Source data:
===============

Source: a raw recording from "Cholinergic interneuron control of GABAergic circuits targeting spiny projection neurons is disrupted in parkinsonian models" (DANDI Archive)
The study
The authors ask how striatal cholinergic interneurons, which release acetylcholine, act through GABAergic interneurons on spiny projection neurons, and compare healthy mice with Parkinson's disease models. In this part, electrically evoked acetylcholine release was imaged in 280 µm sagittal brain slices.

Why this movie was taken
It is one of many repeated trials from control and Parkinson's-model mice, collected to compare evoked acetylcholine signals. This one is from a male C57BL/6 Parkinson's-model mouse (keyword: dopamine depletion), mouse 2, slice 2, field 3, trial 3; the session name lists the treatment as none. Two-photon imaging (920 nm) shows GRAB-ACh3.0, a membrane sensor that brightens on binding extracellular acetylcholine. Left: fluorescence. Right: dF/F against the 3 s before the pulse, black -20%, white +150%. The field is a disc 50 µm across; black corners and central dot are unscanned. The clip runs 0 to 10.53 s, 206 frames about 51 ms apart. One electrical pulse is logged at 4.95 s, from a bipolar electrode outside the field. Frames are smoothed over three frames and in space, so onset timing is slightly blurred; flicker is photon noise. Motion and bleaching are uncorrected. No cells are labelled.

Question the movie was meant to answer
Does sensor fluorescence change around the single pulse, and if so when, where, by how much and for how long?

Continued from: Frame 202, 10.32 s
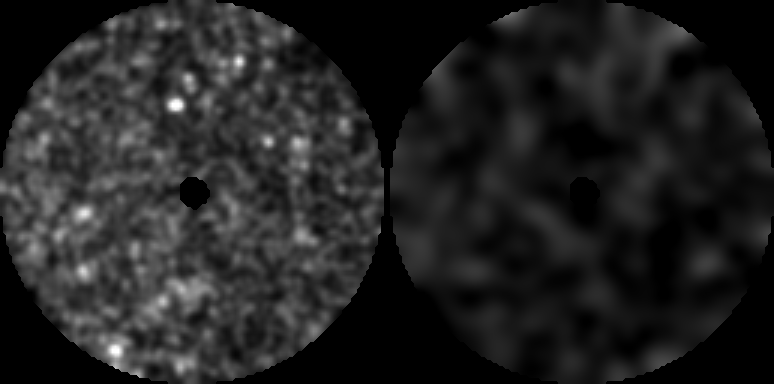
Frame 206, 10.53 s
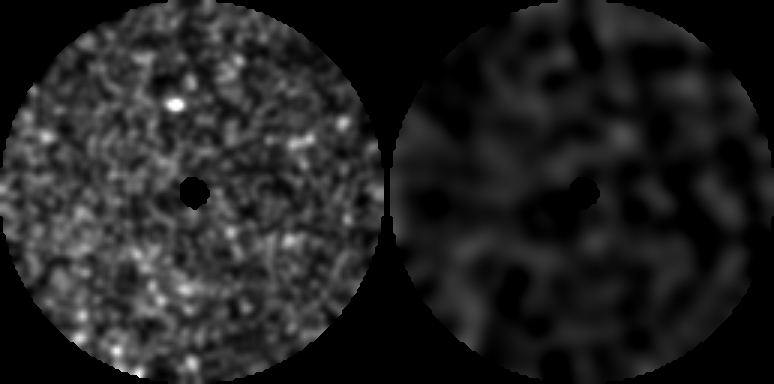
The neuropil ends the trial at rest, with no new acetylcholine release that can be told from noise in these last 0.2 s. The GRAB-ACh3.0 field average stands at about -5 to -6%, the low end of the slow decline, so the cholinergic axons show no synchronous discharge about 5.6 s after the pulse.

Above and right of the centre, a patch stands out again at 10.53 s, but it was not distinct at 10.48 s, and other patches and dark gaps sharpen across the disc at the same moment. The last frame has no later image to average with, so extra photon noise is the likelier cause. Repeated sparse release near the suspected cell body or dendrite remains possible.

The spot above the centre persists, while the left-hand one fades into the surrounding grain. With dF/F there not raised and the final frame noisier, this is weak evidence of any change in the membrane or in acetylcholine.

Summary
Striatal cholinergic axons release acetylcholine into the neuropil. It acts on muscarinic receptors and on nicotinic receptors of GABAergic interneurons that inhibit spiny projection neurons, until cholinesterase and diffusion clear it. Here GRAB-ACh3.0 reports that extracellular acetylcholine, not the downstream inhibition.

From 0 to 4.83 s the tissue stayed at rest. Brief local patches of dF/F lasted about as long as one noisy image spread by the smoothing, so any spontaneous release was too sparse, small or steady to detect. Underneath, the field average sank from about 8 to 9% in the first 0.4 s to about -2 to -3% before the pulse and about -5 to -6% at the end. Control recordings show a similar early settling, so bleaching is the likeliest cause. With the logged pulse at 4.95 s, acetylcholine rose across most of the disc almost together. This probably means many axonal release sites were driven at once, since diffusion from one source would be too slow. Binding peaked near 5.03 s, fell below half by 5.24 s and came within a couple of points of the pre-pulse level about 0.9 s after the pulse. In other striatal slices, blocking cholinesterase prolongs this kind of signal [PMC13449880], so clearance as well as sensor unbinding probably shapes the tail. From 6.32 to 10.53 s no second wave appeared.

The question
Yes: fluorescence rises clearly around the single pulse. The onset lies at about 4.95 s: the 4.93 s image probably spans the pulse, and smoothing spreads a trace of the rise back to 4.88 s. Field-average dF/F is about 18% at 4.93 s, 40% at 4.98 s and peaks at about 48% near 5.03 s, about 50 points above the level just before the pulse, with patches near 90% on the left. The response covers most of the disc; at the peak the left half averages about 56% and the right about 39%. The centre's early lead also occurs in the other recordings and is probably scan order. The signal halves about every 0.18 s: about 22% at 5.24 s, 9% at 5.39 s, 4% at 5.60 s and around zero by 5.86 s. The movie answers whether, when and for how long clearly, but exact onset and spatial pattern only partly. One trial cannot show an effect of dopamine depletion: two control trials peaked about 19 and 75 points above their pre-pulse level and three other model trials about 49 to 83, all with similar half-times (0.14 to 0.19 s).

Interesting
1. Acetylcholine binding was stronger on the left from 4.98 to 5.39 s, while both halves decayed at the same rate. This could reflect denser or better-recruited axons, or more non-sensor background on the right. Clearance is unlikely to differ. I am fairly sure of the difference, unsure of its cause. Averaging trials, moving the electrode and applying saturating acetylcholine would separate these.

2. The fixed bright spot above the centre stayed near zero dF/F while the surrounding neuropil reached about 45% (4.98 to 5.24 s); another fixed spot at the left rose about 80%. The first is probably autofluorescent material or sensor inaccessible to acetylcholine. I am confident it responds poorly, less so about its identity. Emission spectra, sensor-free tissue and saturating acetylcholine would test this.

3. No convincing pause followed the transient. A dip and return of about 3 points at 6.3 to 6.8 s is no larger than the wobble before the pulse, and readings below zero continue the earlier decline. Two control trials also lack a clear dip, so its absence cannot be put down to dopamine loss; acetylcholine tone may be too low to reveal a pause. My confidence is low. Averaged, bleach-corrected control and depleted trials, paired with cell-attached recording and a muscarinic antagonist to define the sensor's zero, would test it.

===============

Filter the records above and return every line that holds the word "evoked".

The authors ask how striatal cholinergic interneurons, which release acetylcholine, act through GABAergic interneurons on spiny projection neurons, and compare healthy mice with Parkinson's disease models. In this part, electrically evoked acetylcholine release was imaged in 280 µm sagittal brain slices.
It is one of many repeated trials from control and Parkinson's-model mice, collected to compare evoked acetylcholine signals. This one is from a male C57BL/6 Parkinson's-model mouse (keyword: dopamine depletion), mouse 2, slice 2, field 3, trial 3; the session name lists the treatment as none. Two-photon imaging (920 nm) shows GRAB-ACh3.0, a membrane sensor that brightens on binding extracellular acetylcholine. Left: fluorescence. Right: dF/F against the 3 s before the pulse, black -20%, white +150%. The field is a disc 50 µm across; black corners and central dot are unscanned. The clip runs 0 to 10.53 s, 206 frames about 51 ms apart. One electrical pulse is logged at 4.95 s, from a bipolar electrode outside the field. Frames are smoothed over three frames and in space, so onset timing is slightly blurred; flicker is photon noise. Motion and bleaching are uncorrected. No cells are labelled.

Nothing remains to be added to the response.